I'm on Windows 7 and I am trying to do a parody translation of Harry Potter and the philosopher's stone in my language (just translated an srt file that was in English). After this I can drag the srt file to MPC and the subtitles appear alright. But problems arise when I try to hardcode the srt with original mkv to produce an avi.
The language is Oriya (odia) and support for it had been notoriously bad until Vista. Now, if I use Format Factory, in the resulting avi the characters appear correct, but the vowels are misplaced, just what used to happen on XP system wide. I thought maybe converting to image format subtitles will help. But most converters including Subtitle Workshop refuse to load or convert into junk characters. After trying about 20 subtitle handling software, only Aegisub and Subtitle Edit handle it right. The former has no option for exporting to SUB/IDX format, the latter converts correctly to text formats like .ass or .ssa but when I export to SUB/IDX, the vowels are misplaced again.

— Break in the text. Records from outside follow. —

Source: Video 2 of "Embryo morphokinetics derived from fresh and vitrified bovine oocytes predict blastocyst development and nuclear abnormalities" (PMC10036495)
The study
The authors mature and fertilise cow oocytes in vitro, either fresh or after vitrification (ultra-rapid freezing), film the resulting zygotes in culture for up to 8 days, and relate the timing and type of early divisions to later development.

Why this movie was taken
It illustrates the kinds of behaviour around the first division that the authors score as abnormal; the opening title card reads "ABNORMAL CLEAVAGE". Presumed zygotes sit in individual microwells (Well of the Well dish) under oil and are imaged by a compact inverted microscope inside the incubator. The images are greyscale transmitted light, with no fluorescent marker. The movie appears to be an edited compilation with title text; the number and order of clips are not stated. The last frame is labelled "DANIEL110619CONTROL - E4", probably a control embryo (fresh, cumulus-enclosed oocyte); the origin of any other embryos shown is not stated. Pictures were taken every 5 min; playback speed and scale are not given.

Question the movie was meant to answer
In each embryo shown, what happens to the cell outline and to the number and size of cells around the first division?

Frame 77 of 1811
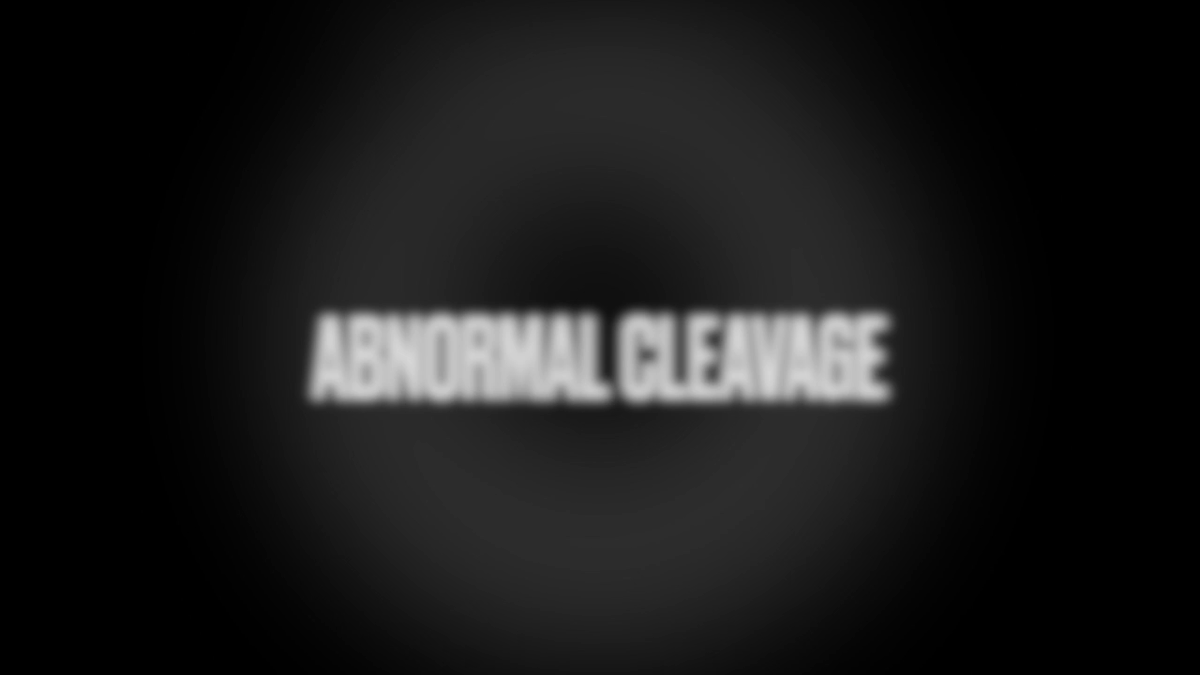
The system is the bovine zygote, a single large, lipid-rich cell enclosed in the zona pellucida, with polar bodies normally lying in the perivitelline space beneath that shell. After fertilisation the maternal and paternal pronuclei form and move together, helped in cattle by the centrosome the sperm brings in. At mitosis the microtubule spindle sets out the chromosomes and signals the cortex where to build an actomyosin ring, which pinches the zygote into two similar blastomeres. The embryo does not grow during these divisions, so cytoplasm is simply partitioned, and the process runs largely on maternal stores, because major genome activation in cattle comes later, around the 8- to 16-cell stage.

The movie will probe how this first division fails. From other work, the possibilities include direct cleavage into three or more cells, often linked to multipolar spindles; unequal division; fragmentation; furrows that regress so that cells re-fuse; and restless cortical contractions before cleavage. Oocyte vitrification could plausibly add to these by disturbing spindle and cortex.

No embryo is visible yet: the frame carries only the title "ABNORMAL CLEAVAGE", so the state of any zygote, including its cell number and outline, cannot be read from it.

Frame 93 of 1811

I have found one software called Advanced Subtitler that converts to a bunch of .png and an .sst file. I don't know how to handle this Sonic Scenarist file though.
The only two methods that work right now are
1)Use a symbol/ANSI font rather than Unicode. That will be a lot of work to rewrite the srt file again.
2)I can hardcode the .ssa output I get from Subtitle Edit onto the video with Virtual Dub. This works, but apart from the normal text, a lot of junk characters also appear around the subtitles. Any fixes?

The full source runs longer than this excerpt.